В мае 1943 года Оппенгеймер провел заседание, на котором было решено каждый вторник устраивать большой вечерний коллоквиум. Он убедил Теллера взять на себя организацию этих собраний. Когда Гровс выразил «озабоченность» по поводу слишком широкой повестки дня, Оппи твердо ответил, что «полностью предан» этой идее. Он сделал лишь одну уступку — ограничил присутствие одними учеными. Роберт категорически настаивал и на обмене информацией с коллегами, работающими на других объектах Манхэттенского проекта. Например, в июне он настоял на приезде в Лос-Аламос работавшего в чикагском метлабе Ферми. Оппенгеймер заявил Гровсу, что ввиду «величайшей важности» визита он слагает с себя всю ответственность за его возможный срыв. Гровс уступил.
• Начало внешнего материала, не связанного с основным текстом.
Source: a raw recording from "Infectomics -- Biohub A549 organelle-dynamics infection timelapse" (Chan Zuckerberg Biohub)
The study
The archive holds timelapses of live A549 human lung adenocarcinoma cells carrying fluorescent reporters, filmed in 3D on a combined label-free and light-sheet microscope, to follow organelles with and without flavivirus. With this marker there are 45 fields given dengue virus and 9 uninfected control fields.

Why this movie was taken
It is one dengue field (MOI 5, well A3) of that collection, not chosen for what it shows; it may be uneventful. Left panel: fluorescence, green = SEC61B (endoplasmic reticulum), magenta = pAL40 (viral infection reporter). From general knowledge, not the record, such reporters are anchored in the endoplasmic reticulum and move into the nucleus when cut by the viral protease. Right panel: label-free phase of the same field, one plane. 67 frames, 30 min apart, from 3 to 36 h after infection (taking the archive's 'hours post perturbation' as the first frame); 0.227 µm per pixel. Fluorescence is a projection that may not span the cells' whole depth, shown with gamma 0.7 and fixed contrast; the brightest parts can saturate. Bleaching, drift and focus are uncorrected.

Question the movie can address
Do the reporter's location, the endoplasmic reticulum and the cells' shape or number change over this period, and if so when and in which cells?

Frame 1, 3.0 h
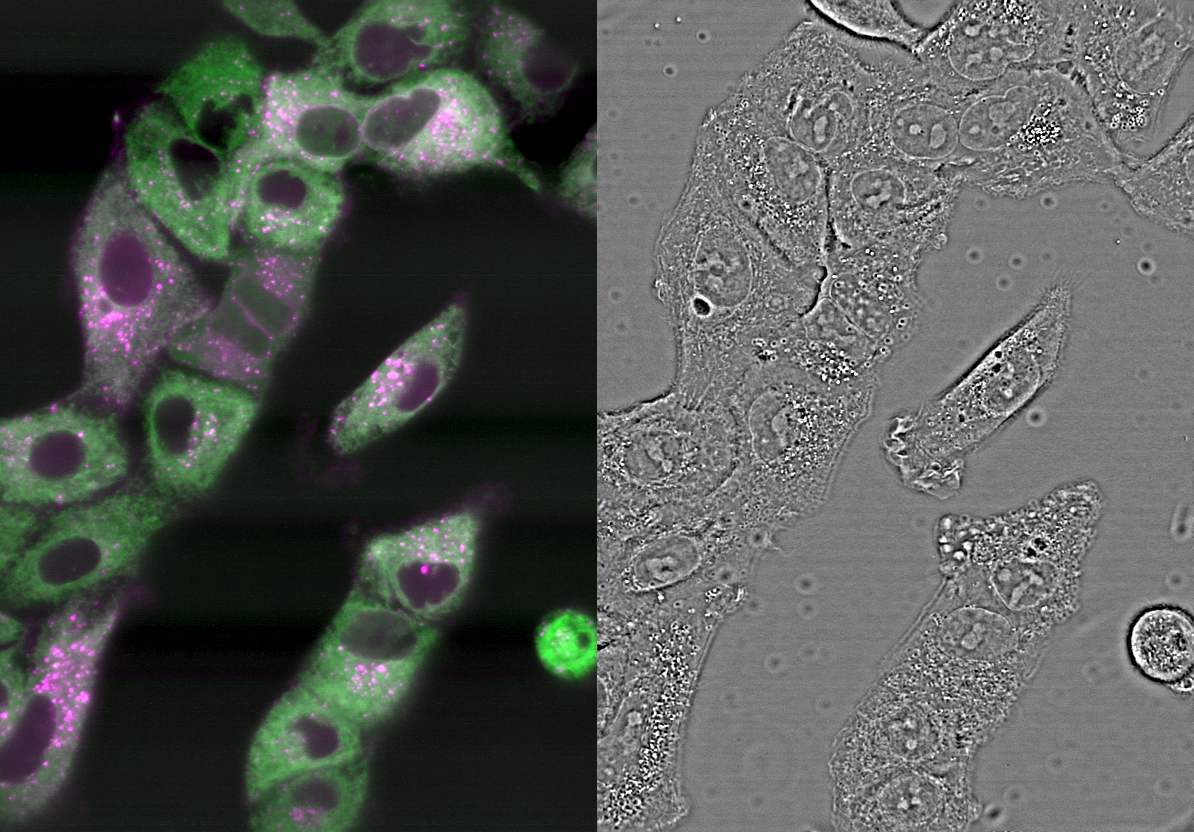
These A549 cells are lung adenocarcinoma epithelium, and SEC61B, a subunit of the ER's protein-conducting channel, marks the membrane dengue depends on. In other work, dengue's RNA is translated at the ER into one polyprotein, which the viral NS2B-NS3 protease and host enzymes cut, while ER membrane is remodelled into replication sites. The pAL40 reporter probably exploits that protease: tethered at the ER until cleaved, then free to enter the nucleus. The experiment therefore asks which cells build up protease activity, and what then happens to their ER and survival.

At 3 h, no cell shows clear nuclear accumulation of reporter. Most nuclei are darker than their cytoplasm, with only a faint pAL40 haze that could be leak or out-of-focus light. SEC61B fills the cytoplasm as a fine mesh and outlines many nuclear envelopes, as expected of intact ER. Reporter also sits in bright puncta, often clustered beside the nucleus, perhaps lysosomes or aggregates; they are not evidence of infection. Expression varies widely between cells, including a dim pair with nuclei facing across a shared border, possibly recent daughters. Most cells are spread, with clear nucleoli in phase; one lone spindle-shaped cell has a ruffled end, and one bright cell is rounded, either dividing or detaching.

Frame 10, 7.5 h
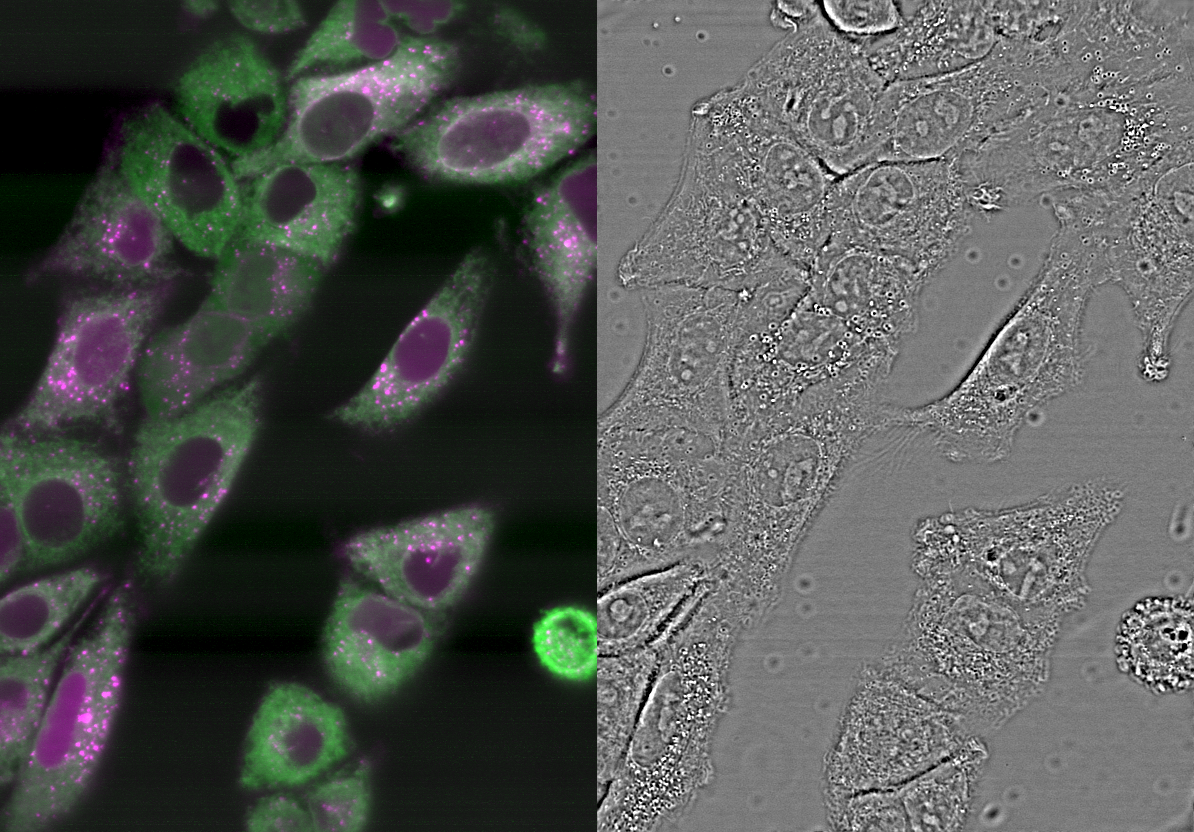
Several A549 cells now hold more pAL40 in the nucleus, possibly the first sign of viral protease activity. In the lone spindle cell the nucleus gains on its cytoplasm from about 5.5 h and is nearly level with it by 7.5 h; the elongated cell at the lower left goes further, from about half its cytoplasmic level to just above it, while SEC61B-rich neighbours keep dark nuclei. If cleavage is the cause, infection is unsynchronised. The timing is plausible, since a similar ER-tethered reporter began entering nuclei about 8 h after dengue infection of U2OS cells (PMC9640912), but variable expression or leak could contribute.

The reporter-rich cell on the left margin divides: it contracts and loses its nuclear outline near 5 h, then gives two daughters by 5.5 h. Their nuclear signal is weak evidence of infection, since the parent nucleus already carried some. A cell at the bottom divides between about 4.5 and 5 h, and one at the upper edge rounds at 6 h and has two daughters by 6.5 h whose nuclei then begin to fill, so these cells still cycle.

The spindle cell switches its ruffling end, then spreads and touches the epithelial sheet. ER mesh stays intact in spread cells. The bright round cell does not divide, and its surface alternates between smooth and blebbed, so it is probably poorly attached rather than mitotic; death is not shown.

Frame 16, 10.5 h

В конце лета 1943 года Оппенгеймер объяснил свои взгляды на безопасность офицеру, отвечавшему за секретность Манхэттенского проекта, следующим образом: «Мой взгляд на всю эту мороку, разумеется, состоит в том, что [основная] информация, которой мы оперируем, вероятно, известна правительствам всех стран, озаботившихся ее поиском. А информация о том, чем мы конкретно занимаемся, возможно, никому не принесет пользы, потому что она чертовски сложна». Опасность, убеждал он, заключается не в том, что техническая информация о бомбе может просочиться в чужую страну. Подлинной тайной является «накал наших усилий» и степень «связанных с ними международных инвестиций». Если бы другие страны заметили, какие ресурсы Америка бросила на создание бомбы, они попытались бы скопировать проект у себя. Но даже такие сведения, как считал Оппенгеймер, «не повлияли бы на Россию», хотя могли оказать «большой эффект на Германию — в этом я убежден… не меньше всех остальных».
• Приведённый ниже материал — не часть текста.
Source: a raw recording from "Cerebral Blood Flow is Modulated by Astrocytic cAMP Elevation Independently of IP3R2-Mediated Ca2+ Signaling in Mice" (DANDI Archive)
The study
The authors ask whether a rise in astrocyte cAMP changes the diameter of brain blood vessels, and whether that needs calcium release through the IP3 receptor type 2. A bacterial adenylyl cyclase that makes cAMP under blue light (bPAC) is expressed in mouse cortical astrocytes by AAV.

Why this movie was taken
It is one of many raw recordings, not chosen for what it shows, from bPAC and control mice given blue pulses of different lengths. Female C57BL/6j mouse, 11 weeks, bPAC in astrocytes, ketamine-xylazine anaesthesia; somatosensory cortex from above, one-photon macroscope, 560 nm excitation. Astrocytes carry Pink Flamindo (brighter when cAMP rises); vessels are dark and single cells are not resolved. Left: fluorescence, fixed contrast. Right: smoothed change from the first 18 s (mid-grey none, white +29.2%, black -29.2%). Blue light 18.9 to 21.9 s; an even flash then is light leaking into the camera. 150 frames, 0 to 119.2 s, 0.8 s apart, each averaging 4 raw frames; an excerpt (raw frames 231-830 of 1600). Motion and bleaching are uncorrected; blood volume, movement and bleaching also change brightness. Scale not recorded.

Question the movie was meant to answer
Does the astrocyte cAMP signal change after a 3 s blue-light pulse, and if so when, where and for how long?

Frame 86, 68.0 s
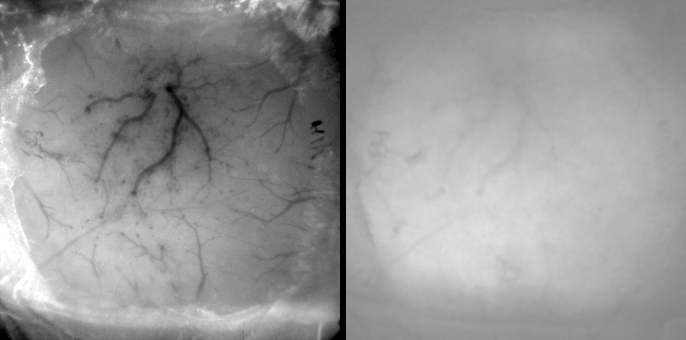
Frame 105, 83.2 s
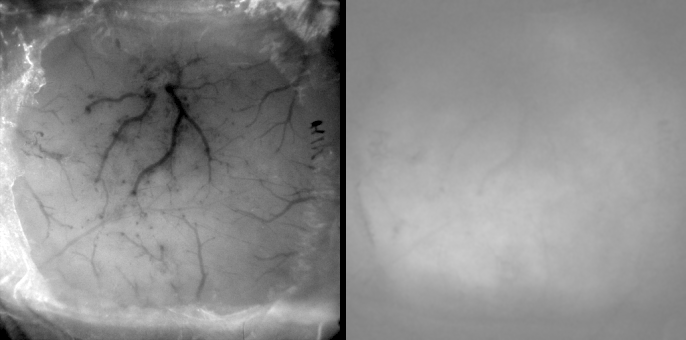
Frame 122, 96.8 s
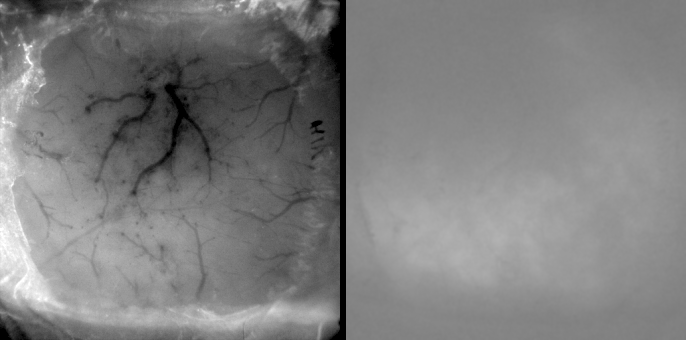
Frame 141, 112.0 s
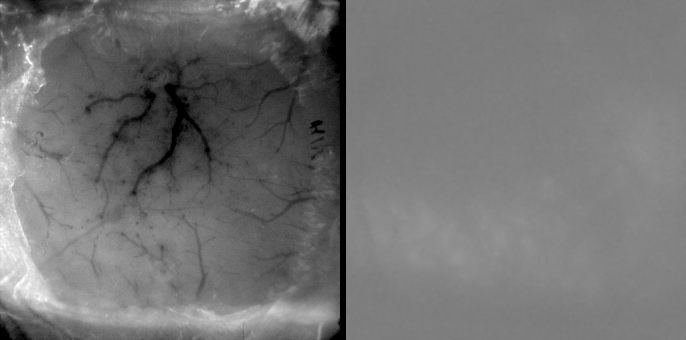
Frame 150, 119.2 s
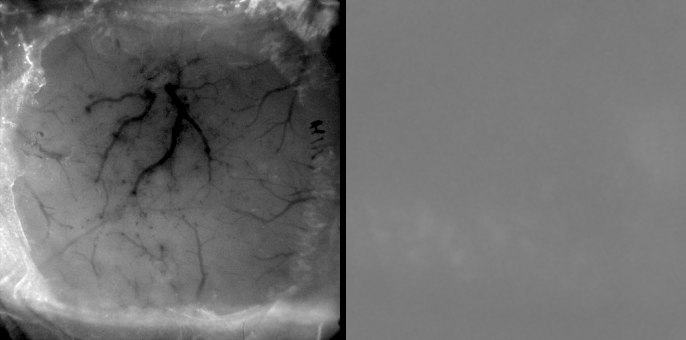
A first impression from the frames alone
The far-side patch recovers late although it rose least: its low rise may be optical dilution, not low cAMP. The frames from 96.8 to 119.2 s show this patch outlasting tissue that had risen more. If the sensor is near saturation, peak height reports the fraction of light coming from sensor rather than cAMP load, while recovery time does report cAMP load or clearance. Background fluorescence or overlying tissue would shrink the percentage rise without changing its timing. Thus the patch could hold as much cAMP as the strongest region, which the notes do not consider. Slower breakdown or longer synthesis there remain possible.

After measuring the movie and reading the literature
A weakly brightening brain patch fades late
A patch of mouse cortex that brightens only modestly after a blue flash is among the last places to fade; its low percentage rise may be diluted by background light, and its lateness is only partly explained by how much blue light it received.

The tests that would decide this could not be run: no clearly sub-saturating bPAC pulse, camera dark frame, sensor-free animal or tissue expression is available. The following is narrower.

After a blue flash, cortical astrocytes carrying the light-driven cyclase brighten and recover over about 100 s. A right-edge patch rises about 16% against 29% in the lower left, yet is among the last to fade, in 2 of 2 movies of this mouse. It is not the weakest responder, and its half-recovery (60.5 s) precedes that of the lower left (63.7 s); only the tail is later. At the same coordinates 0 of 2 other mice show it, although both have their strongest tissue left and longest-lasting tissue right. Two of two controls do not rise.

The reader proposed that height is diluted while timing reports cAMP. The best support comes from one mouse. A 1 s pulse, in register, reaches nearly the same height as 3 s, while the 3 s half-recovery is 14 s later in the patch. The sensor looks close to its ceiling there, so height says little about load. Raw increase against resting brightness suggests a large non-responding offset (about 3000 to 3500 units). Subtracting an assumed 3245 brings patch and lower left to 69% and 78%. The real pedestal is unknown, so dilution is inferred, and it may be instrumental.

Why the patch is late is less clear. Light leaking into the camera, a proxy for dose, predicts recovery better than height does in 3 of 3 bPAC mice given 3 s. But smooth gradients account for most of this: after detrending the link is 0.63, 0.10 and 0.65. A cAMP-free leak map from a control mouse tracks height better than recovery in 4 of 4 bPAC movies. Dose is therefore a likely but unproven contributor.

The patch also recovers about 5 s later than its leak predicts, in 2 of 2 movies; with the main leak estimate no other of 177 equal windows does as much. Its tail after 3 s is slow (21-29 s against 14-25 s elsewhere), favouring slow clearance. Against it, the tail after 1 s is ordinary and tripling the pulse adds no unusual delay. Local enzyme expression or misread light at the edge would also fit. Equal load with the strongest region is not shown: the early rise is intermediate (91% against 94% and 84%).

Averaging and smoothing cannot create the patch, but the excerpt ends before it fully recovers. Duration set by light dose is known in cultured cells with this sensor and enzyme (PMC5544736). The source paper could not be opened. What remains is a caution about reading raw percentage maps as cAMP maps, and a one-mouse residual.

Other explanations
1. Slower local clearance in the patch: about 20% as main cause, and not excluded. For: t25 residual after leak is about +5 s in both movies of this mouse, greater than all 177 other same-size windows for 3 of 4 leak estimates in the 3 s movie (1 of 177 matched it for the fourth) and for 4 of 4 in the 1 s movie; the 3 s terminal time constant is 21-29 s for baselines from -1 to -2.5%, against 14-25 s in five other areas. Against: terminal constant after 1 s is ordinary (11.4 s vs 10.4-14.0 s), and the added delay of 3 s over 1 s is not longer (t50 14.0 s vs 15.1 just below and 18.0 bottom-left; t25 23.1 vs 22.4 and 25.2).
2. More bPAC locally, or leak under-reading dose at the window edge: about 20% as main cause; would give the same residual. Needs fixed-tissue expression. A mixture of lightly and heavily loaded cells could also stretch the tail.
3. Bleaching, drift, focus: <5%.
4. Blood volume: cannot be excluded for the last 1%; no reference channel.
5. Longer synthesis: untested.

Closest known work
Nearest: PMC5544736 (passages opened), Pink Flamindo with bPAC in HeLa cells: peak and duration depend on blue-light duration; sensor saturates about 2.5-fold under drugs. Same: dose-set duration, saturation. Differs: cultured cells, background-subtracted, no cortex map. Left as new: only the in vivo spatial separation of height and duration in raw wide-field data, and a one-mouse late residual.
PMC8522238 (passages opened): bPAC/PACmn in neurons; longer pulses give larger, longer currents and amplitude saturates; channel readout, no spatial map. PMC6981284 (passages opened): astrocyte Pink Flamindo in vivo, noradrenaline-driven; no bPAC. PMC10487464 (passages opened): blue LED on thinned skull (3 s, 3 mW), calcium and vessels, not cAMP. PMC4526808 (passages opened): cAMP tool review; nothing on this in the passages.

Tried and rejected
Leak map of the 1 s movie: unusable, since cAMP rises during and after the flash. Leak map of the third mouse: many pixels clipped, masked. Frame 26 of the 1 s movie: may contain part of the flash; frame 27 used. First control as drift map: has a step early in the recording. My earlier reading that dose alone explains recovery: narrowed after detrending and the control leak map. My earlier statement that slow clearance is not favoured: withdrawn; evidence is mixed. Could not be run: sub-saturating bPAC pulse, camera dark frame, sensor-free background, fixed-tissue expression.

В то время как внимание Оппенгеймера отвлекали своими требованиями офицеры службы безопасности, его юные протеже со своей стороны жаловались на неуклюжее армейское руководство проектом и потерю драгоценного времени. К началу работы лаборатории в Лос-Аламосе в марте 1943 года с момента открытия деления ядра атома урана прошло уже четыре года, и большинство физиков, занятых в проекте, предполагали, что их немецкие конкуренты опережают их по меньшей мере на пару лет. Ученых, отчаянно сознающих безотлагательность проекта, бесили армейские правила соблюдения секретности и все, что вызывало заминки. Летом Фил Моррисон написал «дорогому Опье» письмо из метлаба, сообщая, что «порыв, характерный для работы в прошлую зиму, почти улетучился. Отношения между нашими людьми и поставщиками невероятно скверные… результат неприемлем и несовместим с быстрым прогрессом». Десяток младших научных сотрудников чикагской лаборатории потеряли терпение и написали коллективное письмо президенту Рузвельту, указывая на то, что, по их «трезвому суждению, проект запаздывает. Армейское руководство действует по шаблону…» Требовалось ускорение. А военные не советуются с «теми немногими учеными, кто имеет компетенцию в новой сфере. Такое поведение ставит жизнь нашей страны под угрозу».